This week's Time cover story is called "10 Ideas That Are Changing the World." Idea # 10 is: "Re-Judaizing Jesus." Now I am impressed! There is a renaissance happening in New Testament Jesus-studies which is, to me, very exciting. And transforming. And, it gets away from fundamentalist hermeneutics to a more authentic approach to the New Testament documents.
The article mentions Ben Witherington and Rob Bell. "Each regards sources like the Mishnah and Rabbi Akiva as vital to understanding history's best-known Jew: Jesus."

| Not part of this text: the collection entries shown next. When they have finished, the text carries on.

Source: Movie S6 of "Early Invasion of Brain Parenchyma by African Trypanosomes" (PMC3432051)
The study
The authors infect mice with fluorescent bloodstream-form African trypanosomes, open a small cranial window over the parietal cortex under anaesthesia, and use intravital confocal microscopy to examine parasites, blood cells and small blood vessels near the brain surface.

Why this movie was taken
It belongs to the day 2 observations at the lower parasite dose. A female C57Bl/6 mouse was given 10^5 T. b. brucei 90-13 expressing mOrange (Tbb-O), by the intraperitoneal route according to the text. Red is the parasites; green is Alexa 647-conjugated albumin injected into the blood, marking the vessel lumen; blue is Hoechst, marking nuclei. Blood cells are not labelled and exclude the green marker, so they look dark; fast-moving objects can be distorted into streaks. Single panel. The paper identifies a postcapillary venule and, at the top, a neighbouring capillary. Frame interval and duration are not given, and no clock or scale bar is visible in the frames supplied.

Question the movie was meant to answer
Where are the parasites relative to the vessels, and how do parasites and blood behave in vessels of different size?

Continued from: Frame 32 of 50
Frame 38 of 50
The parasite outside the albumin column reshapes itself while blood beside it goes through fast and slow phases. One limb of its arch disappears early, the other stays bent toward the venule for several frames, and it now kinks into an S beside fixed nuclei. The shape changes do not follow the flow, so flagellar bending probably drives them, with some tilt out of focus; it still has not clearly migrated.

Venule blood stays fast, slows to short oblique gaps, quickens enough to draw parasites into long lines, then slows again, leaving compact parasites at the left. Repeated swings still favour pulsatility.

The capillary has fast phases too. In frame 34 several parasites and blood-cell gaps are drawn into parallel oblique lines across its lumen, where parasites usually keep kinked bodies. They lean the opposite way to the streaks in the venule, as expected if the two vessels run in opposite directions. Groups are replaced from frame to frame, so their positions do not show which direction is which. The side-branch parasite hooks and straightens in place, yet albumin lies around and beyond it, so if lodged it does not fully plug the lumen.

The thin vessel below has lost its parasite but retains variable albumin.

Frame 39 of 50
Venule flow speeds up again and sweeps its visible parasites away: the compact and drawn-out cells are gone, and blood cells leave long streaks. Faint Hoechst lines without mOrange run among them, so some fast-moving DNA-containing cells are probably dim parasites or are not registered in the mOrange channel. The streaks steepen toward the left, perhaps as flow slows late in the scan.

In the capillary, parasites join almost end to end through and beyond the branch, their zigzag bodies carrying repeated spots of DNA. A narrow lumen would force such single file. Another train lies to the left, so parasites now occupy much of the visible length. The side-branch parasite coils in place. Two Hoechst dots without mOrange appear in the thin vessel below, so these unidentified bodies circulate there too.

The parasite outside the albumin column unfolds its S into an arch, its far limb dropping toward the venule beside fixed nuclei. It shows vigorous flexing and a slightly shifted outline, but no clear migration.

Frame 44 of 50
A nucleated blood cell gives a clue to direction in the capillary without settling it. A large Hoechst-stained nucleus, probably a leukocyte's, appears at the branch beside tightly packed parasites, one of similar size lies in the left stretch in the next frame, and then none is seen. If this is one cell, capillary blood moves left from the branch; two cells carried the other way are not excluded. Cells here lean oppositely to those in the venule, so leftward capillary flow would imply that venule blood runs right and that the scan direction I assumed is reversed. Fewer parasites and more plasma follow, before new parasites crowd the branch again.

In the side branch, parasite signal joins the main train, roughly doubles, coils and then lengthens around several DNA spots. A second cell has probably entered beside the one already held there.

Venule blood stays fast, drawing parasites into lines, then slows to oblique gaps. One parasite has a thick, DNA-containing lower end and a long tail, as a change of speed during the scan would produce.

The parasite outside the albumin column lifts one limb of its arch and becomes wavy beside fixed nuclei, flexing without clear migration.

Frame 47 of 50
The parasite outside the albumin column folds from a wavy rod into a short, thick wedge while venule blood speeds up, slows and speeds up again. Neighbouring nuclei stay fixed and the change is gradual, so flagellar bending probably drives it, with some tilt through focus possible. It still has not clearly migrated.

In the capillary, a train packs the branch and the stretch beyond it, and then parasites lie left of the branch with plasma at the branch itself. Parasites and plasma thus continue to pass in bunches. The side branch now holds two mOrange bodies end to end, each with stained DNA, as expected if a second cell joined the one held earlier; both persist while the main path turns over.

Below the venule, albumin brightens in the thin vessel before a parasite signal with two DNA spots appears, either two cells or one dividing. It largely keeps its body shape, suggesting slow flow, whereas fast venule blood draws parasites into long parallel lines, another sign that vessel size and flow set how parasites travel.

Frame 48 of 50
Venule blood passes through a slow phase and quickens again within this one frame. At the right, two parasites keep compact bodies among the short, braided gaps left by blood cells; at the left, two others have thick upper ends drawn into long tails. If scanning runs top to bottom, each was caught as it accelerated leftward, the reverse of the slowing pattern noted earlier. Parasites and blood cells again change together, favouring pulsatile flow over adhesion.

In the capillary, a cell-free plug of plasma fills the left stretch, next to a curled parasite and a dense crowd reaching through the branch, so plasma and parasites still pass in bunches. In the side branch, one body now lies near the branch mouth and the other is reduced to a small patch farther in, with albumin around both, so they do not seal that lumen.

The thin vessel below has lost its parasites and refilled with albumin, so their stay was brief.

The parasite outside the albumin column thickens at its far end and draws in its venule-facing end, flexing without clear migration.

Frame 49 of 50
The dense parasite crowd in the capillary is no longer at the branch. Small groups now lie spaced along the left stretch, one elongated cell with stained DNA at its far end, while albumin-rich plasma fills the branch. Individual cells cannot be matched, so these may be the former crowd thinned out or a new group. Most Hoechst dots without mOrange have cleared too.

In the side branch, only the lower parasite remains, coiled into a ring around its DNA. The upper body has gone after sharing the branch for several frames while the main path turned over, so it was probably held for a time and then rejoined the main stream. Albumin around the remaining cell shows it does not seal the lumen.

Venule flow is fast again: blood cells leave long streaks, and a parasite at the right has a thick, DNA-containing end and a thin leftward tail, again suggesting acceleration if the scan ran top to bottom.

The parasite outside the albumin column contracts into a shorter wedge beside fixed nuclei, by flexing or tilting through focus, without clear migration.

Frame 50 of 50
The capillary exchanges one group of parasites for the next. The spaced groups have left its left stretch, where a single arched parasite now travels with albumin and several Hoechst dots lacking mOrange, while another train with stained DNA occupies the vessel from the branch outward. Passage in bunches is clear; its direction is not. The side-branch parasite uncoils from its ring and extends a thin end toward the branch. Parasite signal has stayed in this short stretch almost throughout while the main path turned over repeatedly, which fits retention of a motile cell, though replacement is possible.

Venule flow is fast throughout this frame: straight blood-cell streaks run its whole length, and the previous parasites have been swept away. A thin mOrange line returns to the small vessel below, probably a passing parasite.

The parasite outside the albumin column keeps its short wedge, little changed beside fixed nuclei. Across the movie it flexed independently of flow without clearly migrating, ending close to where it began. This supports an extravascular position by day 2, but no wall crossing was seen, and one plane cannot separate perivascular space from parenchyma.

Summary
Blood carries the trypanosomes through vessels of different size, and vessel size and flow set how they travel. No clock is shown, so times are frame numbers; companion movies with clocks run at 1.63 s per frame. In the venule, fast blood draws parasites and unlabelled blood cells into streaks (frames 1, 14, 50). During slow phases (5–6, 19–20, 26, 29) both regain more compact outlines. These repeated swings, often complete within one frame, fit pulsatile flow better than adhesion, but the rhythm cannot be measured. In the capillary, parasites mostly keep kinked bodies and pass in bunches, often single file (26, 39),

"This," the essay states, "is seismic." Why? Because "for centuries, the discipline of Christian "Hebraics" consisted primarily of Christians cherry-picking Jewish texts to support the traditionally assumed contradiction between the Jews — whose alleged dry legalism contributed to their fumbling their ancient tribal covenant with God — and Jesus, who personally embodied God's new covenant of love. But today seminaries across the Christian spectrum teach, as Vanderbilt University New Testament scholar Amy-Jill Levine says, that "if you get the [Jewish] context wrong, you will certainly get Jesus wrong.""

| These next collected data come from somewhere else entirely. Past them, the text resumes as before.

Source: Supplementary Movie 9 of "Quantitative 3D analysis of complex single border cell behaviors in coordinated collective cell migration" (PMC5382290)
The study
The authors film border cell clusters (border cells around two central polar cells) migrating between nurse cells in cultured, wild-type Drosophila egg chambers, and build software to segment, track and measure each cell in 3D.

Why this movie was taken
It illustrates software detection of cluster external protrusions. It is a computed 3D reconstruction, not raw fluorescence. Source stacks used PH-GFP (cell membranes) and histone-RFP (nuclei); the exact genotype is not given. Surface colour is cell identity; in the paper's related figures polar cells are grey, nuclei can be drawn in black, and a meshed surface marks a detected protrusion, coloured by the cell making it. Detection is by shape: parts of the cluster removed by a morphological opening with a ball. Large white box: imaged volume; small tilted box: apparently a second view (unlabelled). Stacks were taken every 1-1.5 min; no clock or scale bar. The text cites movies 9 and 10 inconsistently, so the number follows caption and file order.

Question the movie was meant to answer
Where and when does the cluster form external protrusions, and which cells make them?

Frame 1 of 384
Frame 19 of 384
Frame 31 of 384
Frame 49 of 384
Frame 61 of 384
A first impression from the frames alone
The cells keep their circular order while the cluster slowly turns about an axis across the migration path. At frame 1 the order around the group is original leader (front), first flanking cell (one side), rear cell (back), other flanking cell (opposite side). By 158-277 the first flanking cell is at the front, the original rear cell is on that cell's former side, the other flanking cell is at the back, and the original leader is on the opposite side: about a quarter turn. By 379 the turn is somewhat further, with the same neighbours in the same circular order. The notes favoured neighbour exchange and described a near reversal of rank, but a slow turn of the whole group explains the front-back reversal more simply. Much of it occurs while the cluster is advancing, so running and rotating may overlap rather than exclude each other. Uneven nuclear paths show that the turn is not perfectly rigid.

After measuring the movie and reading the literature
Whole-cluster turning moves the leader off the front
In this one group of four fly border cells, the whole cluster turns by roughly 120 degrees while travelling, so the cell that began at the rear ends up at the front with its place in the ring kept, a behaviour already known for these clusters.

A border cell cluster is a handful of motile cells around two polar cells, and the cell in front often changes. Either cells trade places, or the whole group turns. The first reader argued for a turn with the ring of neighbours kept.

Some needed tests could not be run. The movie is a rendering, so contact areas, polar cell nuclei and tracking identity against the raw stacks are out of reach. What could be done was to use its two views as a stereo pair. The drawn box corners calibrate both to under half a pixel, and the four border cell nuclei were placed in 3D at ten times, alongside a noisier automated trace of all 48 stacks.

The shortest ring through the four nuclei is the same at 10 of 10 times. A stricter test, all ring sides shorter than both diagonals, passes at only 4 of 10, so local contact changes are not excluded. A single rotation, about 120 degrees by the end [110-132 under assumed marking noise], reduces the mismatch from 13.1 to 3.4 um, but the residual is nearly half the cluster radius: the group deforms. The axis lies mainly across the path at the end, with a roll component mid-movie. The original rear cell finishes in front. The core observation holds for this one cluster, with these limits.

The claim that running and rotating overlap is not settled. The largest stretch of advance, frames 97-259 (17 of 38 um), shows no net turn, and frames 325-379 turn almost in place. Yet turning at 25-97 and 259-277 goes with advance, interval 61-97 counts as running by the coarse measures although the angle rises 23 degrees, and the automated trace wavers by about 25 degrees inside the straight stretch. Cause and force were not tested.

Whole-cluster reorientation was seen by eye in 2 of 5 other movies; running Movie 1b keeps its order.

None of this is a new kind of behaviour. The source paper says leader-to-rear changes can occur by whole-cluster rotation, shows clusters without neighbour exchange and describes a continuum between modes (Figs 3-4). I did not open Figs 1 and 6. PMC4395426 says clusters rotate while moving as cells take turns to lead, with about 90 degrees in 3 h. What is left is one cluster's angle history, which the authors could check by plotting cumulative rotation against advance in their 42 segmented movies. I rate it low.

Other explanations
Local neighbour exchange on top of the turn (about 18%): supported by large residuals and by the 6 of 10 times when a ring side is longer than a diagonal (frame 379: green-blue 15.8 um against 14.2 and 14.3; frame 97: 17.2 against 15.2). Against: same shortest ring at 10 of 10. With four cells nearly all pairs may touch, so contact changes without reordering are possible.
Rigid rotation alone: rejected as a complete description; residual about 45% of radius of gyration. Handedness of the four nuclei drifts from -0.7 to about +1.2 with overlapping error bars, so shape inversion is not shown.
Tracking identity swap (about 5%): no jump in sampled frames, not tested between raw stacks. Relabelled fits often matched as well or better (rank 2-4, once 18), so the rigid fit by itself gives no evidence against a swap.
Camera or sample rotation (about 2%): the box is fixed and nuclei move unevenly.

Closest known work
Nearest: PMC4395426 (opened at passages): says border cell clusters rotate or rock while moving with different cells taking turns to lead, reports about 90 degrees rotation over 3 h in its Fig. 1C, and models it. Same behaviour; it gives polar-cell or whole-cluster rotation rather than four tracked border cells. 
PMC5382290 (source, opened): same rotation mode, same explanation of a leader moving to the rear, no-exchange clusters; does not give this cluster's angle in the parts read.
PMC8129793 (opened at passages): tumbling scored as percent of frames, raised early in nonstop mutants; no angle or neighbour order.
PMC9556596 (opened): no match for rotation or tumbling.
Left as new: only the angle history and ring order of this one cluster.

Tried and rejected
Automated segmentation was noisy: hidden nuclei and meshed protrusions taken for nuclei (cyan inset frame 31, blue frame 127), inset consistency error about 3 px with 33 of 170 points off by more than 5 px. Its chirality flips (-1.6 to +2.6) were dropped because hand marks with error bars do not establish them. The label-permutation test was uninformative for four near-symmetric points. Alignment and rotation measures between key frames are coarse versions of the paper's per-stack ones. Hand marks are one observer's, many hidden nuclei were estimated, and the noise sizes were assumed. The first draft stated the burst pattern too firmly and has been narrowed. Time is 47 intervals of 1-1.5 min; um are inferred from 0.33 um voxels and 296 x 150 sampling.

Having read Levine's book The Misunderstood Jew: The Church and the Scandal of the Jewish Jesus, and reading Witherington's socio-rhetorical biblical commentaries, I'm excited about this direction in Jesus studies. I resonate with Bell, who says re. this approach, "Once in, you're in deep. You're hooked. 'Cause you can't ever read it [the Gospel stories] the same way again."
( Note: Witherington writes sympathetically and critically about Bell's Jesus re-Judaizing here.)